■ Aim of the task: Your answer must be one number: the count of lines below that hold the word "taken".
─── Information
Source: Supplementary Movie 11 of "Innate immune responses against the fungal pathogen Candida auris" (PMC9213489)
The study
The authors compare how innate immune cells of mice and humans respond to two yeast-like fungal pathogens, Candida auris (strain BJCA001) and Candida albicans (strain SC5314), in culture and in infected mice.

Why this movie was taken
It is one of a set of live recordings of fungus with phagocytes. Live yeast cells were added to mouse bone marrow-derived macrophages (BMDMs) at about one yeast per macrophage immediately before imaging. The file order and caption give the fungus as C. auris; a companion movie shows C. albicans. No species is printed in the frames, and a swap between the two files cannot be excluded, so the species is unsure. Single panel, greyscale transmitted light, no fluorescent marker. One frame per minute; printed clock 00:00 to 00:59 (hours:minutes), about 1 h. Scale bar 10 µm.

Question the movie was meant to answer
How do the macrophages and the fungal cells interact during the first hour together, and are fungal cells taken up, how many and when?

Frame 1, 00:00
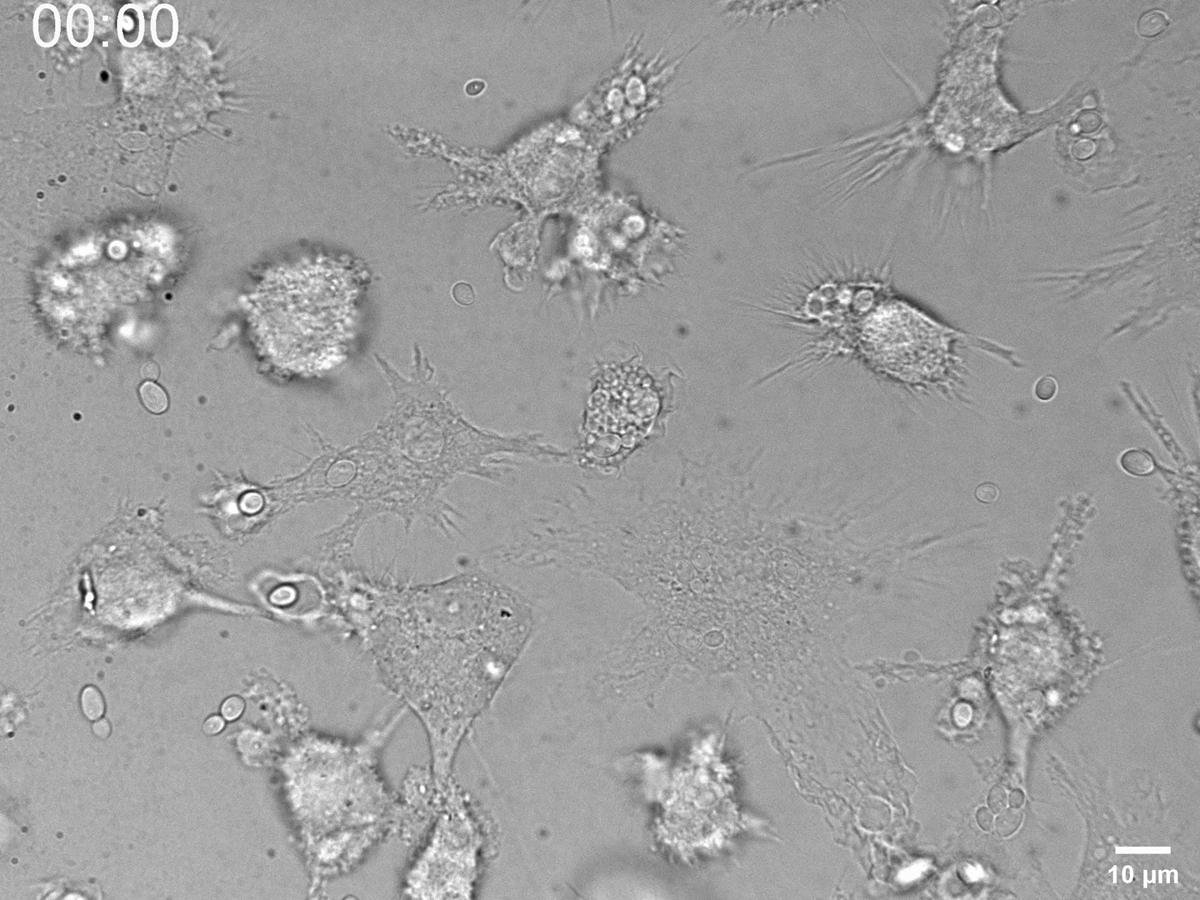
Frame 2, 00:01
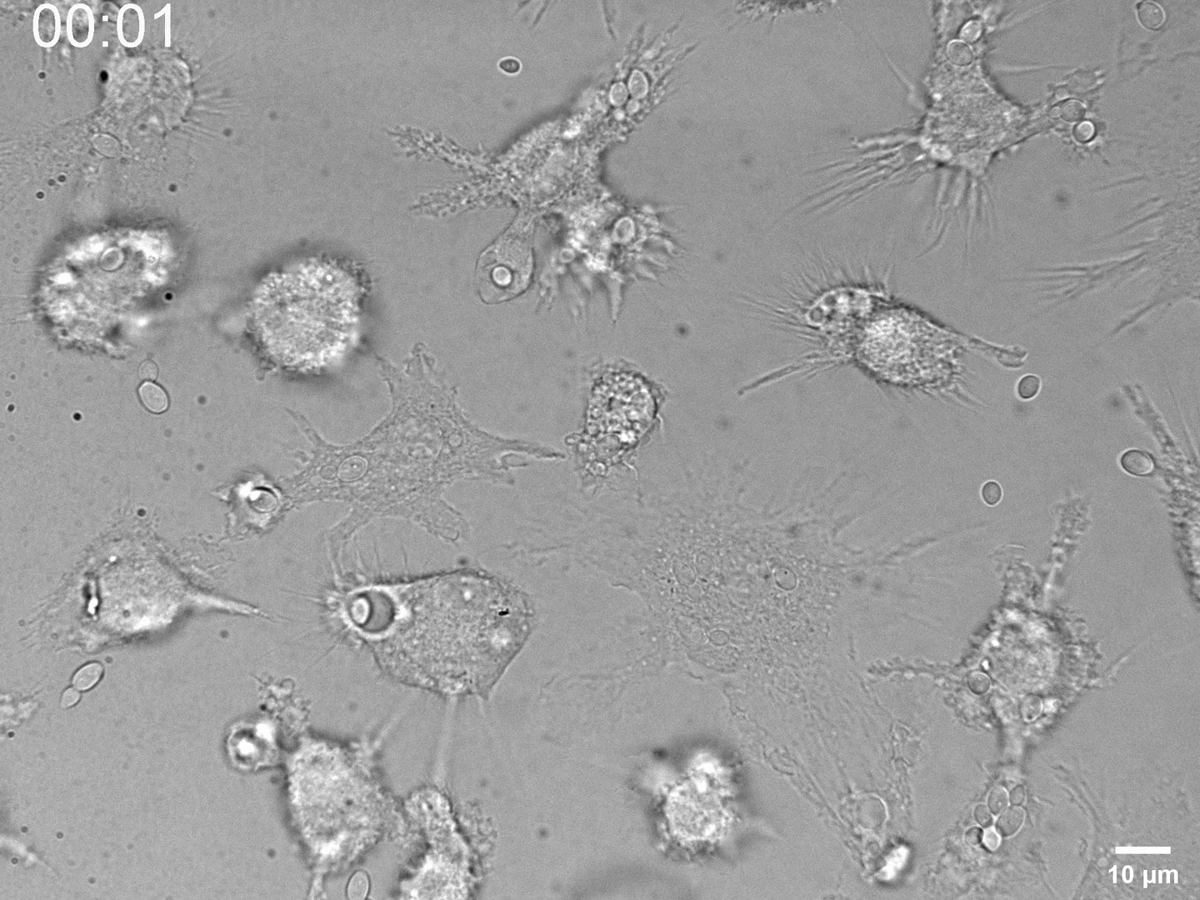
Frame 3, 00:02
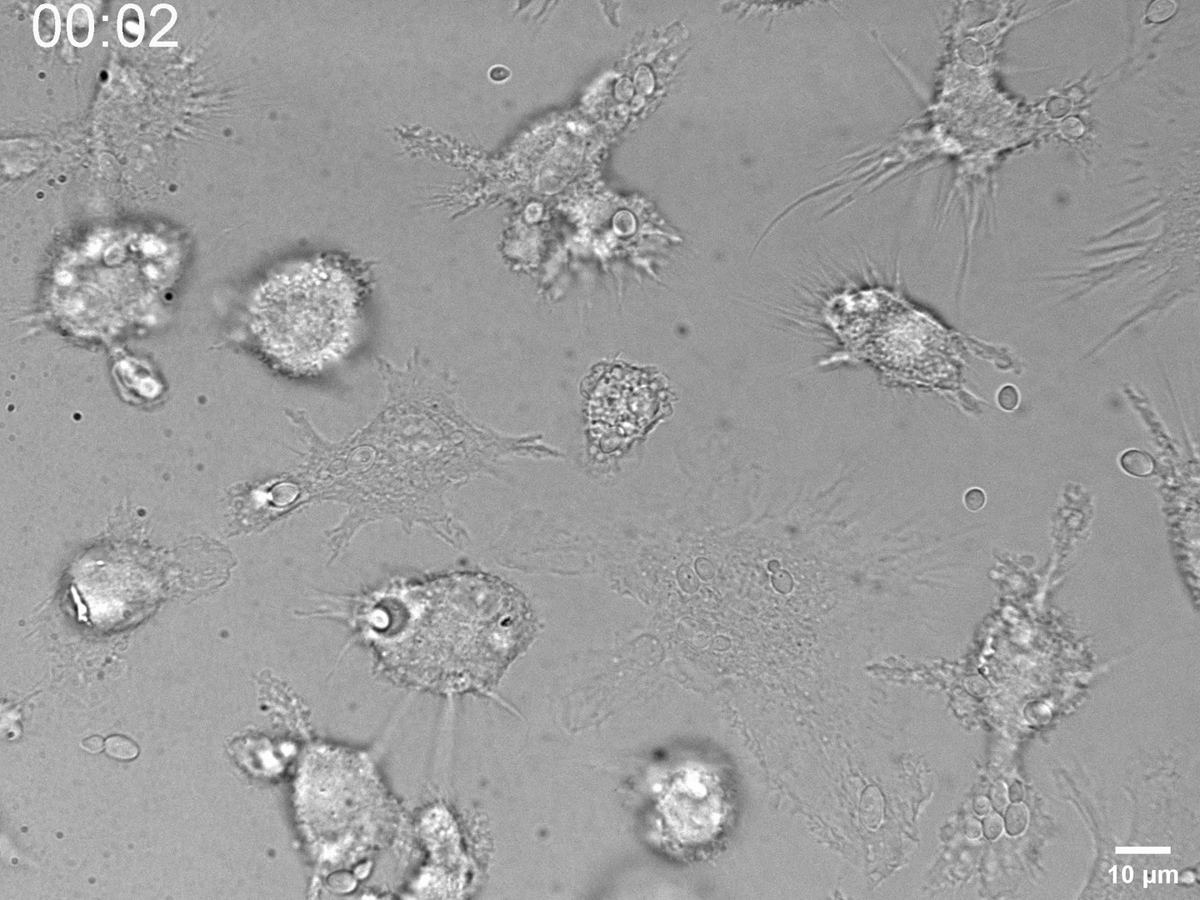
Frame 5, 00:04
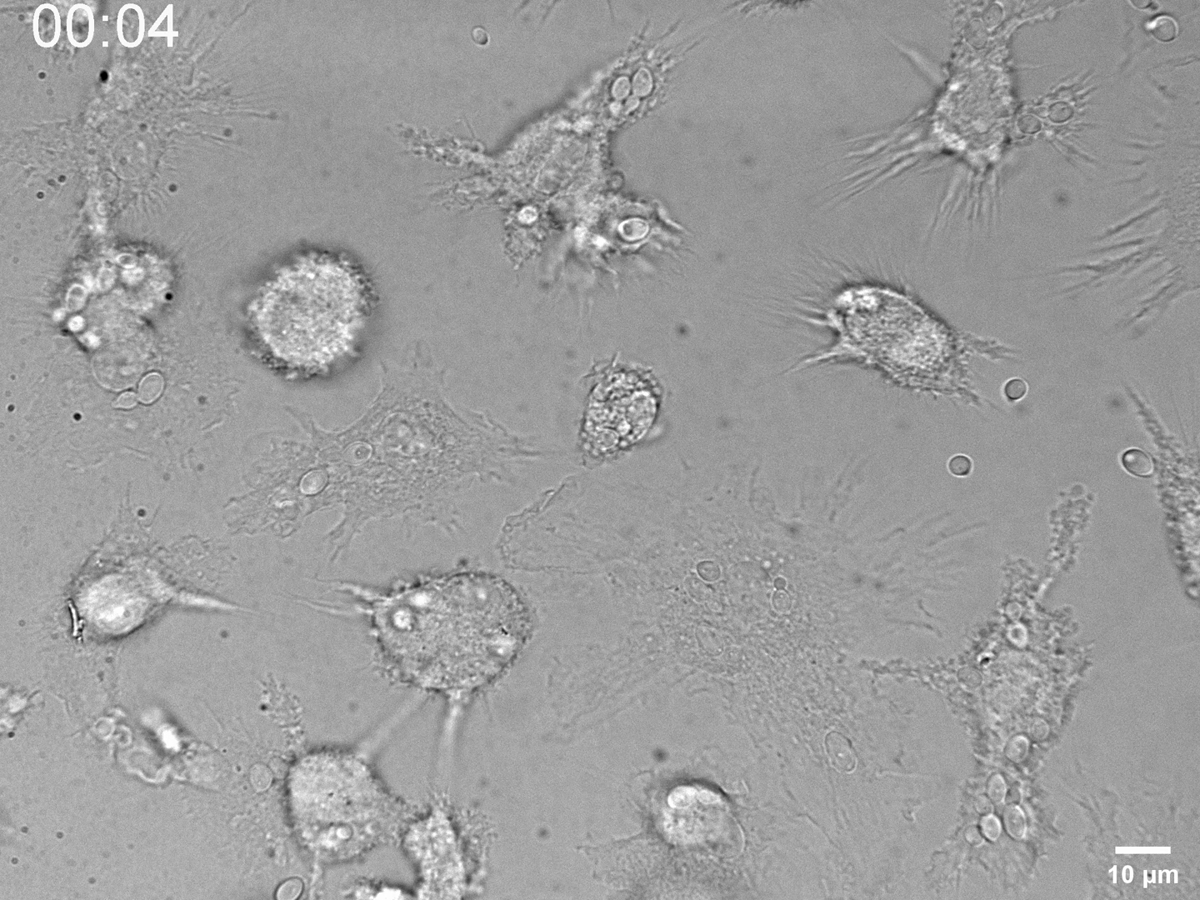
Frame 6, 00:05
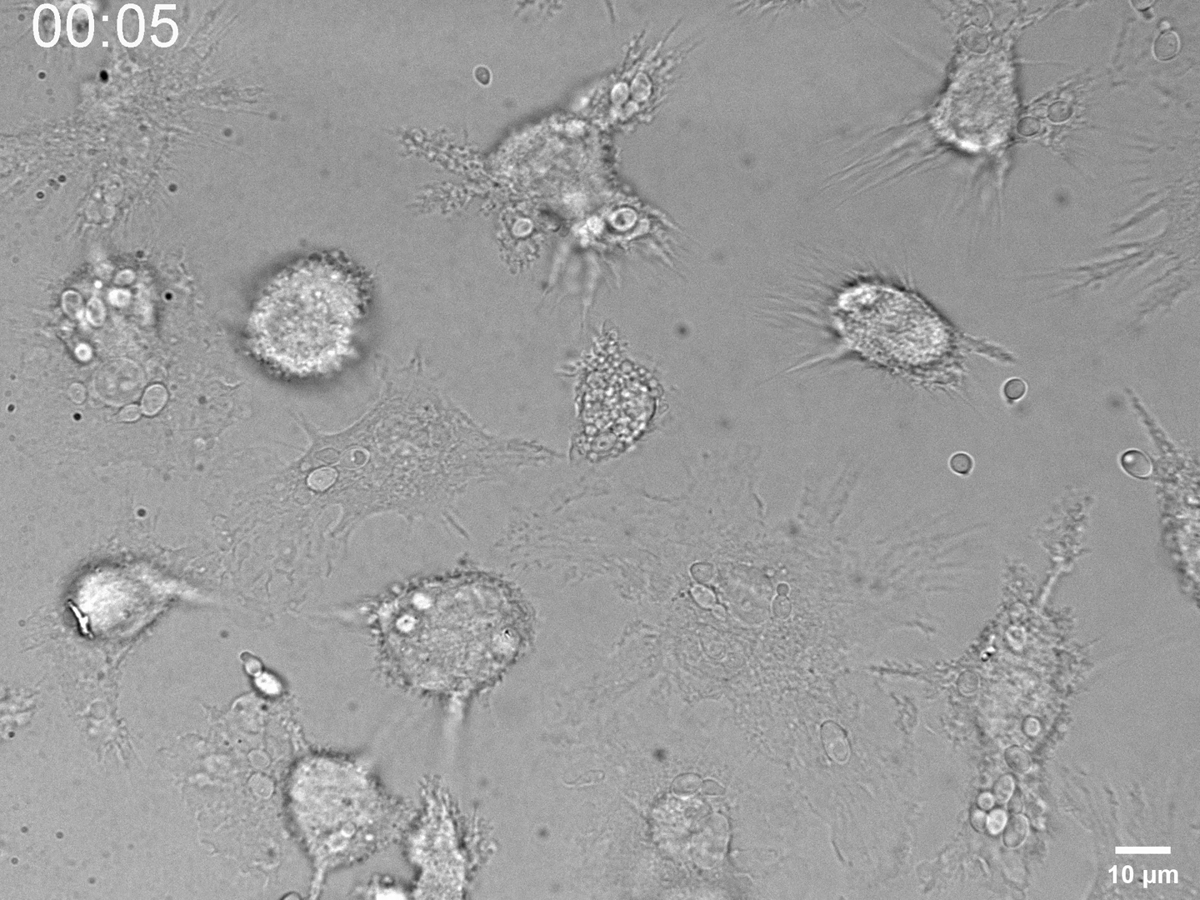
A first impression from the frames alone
Fungal behaviour conflicts with the listed species. Frames: narrow, parallel-sided projections appear on free yeasts and on captured ones and lengthen steadily. Knowledge: this is typical of C. albicans, whereas a tested C. auris strain stayed unfilamented under hypha-inducing conditions (PMC7067593). The earlier notes record that the companion file labelled C. albicans only buds. Inference: a swap of the macrophage files is the simplest reading. If the label is right, rapid filamentation of C. auris near macrophages would be the more surprising result.

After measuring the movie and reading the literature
Fungus movies carry swapped species labels
The movie labelled Candida auris shows yeasts growing germ tubes because it is almost certainly the Candida albicans recording: the paper's own Figure 2 prints this field under the C. albicans strain name and the companion field under the C. auris name.

What could not be tested comes first. No metadata or genotype is available, and figure matches were made by eye because the figures could not be loaded for registration. One expected match failed: Movie 15's field was not recognised in Fig. 2i in 16 frames.

The observation is real. Both settled free yeasts that stay in view are round at the start, show a stub by clock 00:06 and then extend a narrow, parallel-sided tube (2 of 2). Their overall length grows by 0.27 and 0.36 um per frame, the second measurement being noisier. Some yeasts inside or on macrophages also filament. Not everything does: an oval body drifting at the top edge shows no tube, and many yeasts in macrophages look round at the end. In the companion movie labelled C. albicans, only budding was seen.

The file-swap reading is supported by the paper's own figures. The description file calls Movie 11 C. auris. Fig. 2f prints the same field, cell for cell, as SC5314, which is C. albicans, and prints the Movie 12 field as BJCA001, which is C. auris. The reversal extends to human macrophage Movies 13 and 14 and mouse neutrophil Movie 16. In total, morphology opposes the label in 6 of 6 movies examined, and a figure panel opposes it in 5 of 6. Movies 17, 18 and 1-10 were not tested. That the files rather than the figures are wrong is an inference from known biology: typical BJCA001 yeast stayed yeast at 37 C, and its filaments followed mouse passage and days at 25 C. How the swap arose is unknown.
──────
■ Solution to this task: 2